■ **STORED DATA**:
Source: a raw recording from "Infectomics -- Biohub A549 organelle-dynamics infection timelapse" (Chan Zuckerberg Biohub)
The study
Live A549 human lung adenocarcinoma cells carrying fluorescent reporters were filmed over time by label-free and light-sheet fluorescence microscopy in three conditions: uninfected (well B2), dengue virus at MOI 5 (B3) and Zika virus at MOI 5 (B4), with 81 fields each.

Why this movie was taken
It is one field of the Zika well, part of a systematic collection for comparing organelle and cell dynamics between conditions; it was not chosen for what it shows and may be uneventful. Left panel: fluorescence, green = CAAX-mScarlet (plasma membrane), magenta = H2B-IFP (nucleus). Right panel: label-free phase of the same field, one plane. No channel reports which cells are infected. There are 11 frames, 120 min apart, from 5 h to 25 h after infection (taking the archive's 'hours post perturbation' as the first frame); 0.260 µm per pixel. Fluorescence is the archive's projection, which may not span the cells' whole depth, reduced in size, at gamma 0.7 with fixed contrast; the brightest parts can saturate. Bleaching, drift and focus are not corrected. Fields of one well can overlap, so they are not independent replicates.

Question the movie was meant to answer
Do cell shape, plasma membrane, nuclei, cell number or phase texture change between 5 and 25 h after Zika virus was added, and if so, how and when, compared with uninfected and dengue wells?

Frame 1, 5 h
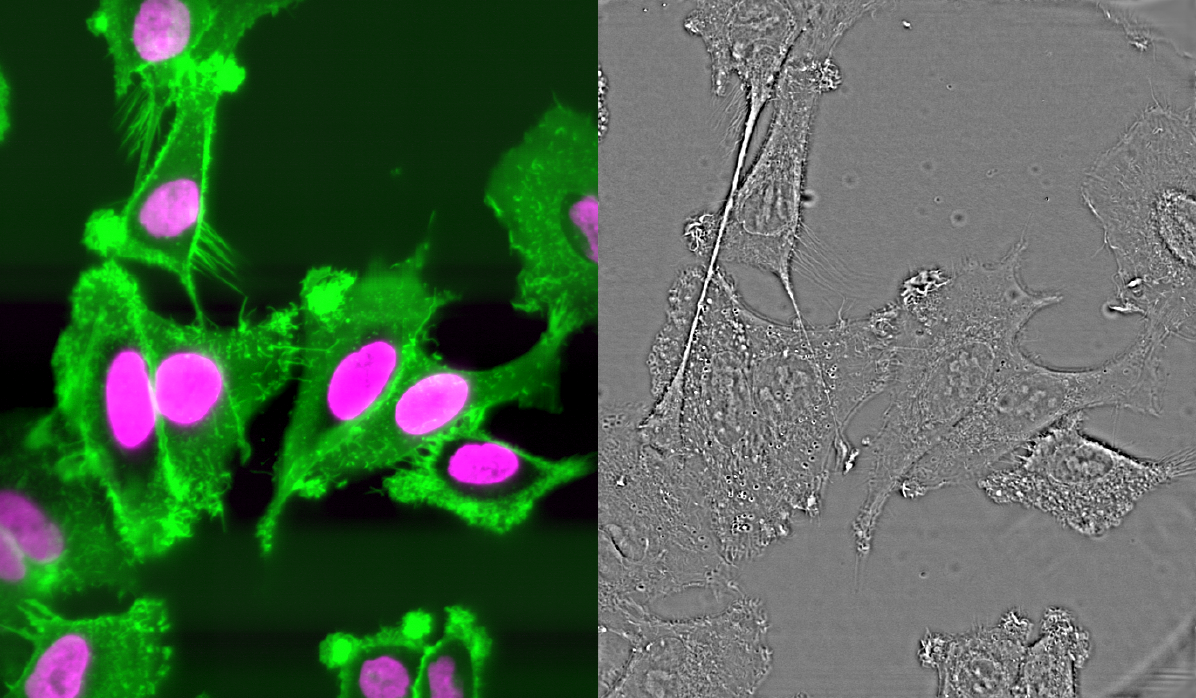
These are A549 lung epithelial cells, subconfluent and motile, that have had Zika virus in the well for about 5 h. CAAX-mScarlet, anchored by a lipid tail to the inner face of the plasma membrane, reports cell outline and protrusions; H2B-IFP, built into nucleosomes, reports chromatin. In other work, Zika enters by endocytosis, copies its RNA in remodelled ER membranes near the nucleus, and begins releasing progeny from roughly 12 to 24 h, with cell death often later. The film therefore asks whether that hidden replication alters shape, membrane, nuclei or survival. At MOI 5 most cells have probably met virus, but nothing here identifies the infected ones.

For now the cells look healthy. About a dozen have whole or partial nuclei in view; these are smooth ovals, with nucleoli discernible in phase in several and no condensed mitotic or fragmented chromatin. The cells are spread and adherent, and membrane-rich tufts at their margins are probably ruffles or clustered microvilli. Fine fibres fan from the narrow upper cell, probably retraction fibres left as its edge withdrew. Small refractile vesicles dot the cytoplasm of the central-left pair, perhaps lipid droplets or endosomes; without an earlier frame, they cannot be attributed to virus.

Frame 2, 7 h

■ **ABOUT THIS TASK**: What is needed is every line from the beginning of the data up to and including the line with "Why this movie was taken", given again word for word.

■ **ANSWER**:
Source: a raw recording from "Infectomics -- Biohub A549 organelle-dynamics infection timelapse" (Chan Zuckerberg Biohub)
The study
Live A549 human lung adenocarcinoma cells carrying fluorescent reporters were filmed over time by label-free and light-sheet fluorescence microscopy in three conditions: uninfected (well B2), dengue virus at MOI 5 (B3) and Zika virus at MOI 5 (B4), with 81 fields each.

Why this movie was taken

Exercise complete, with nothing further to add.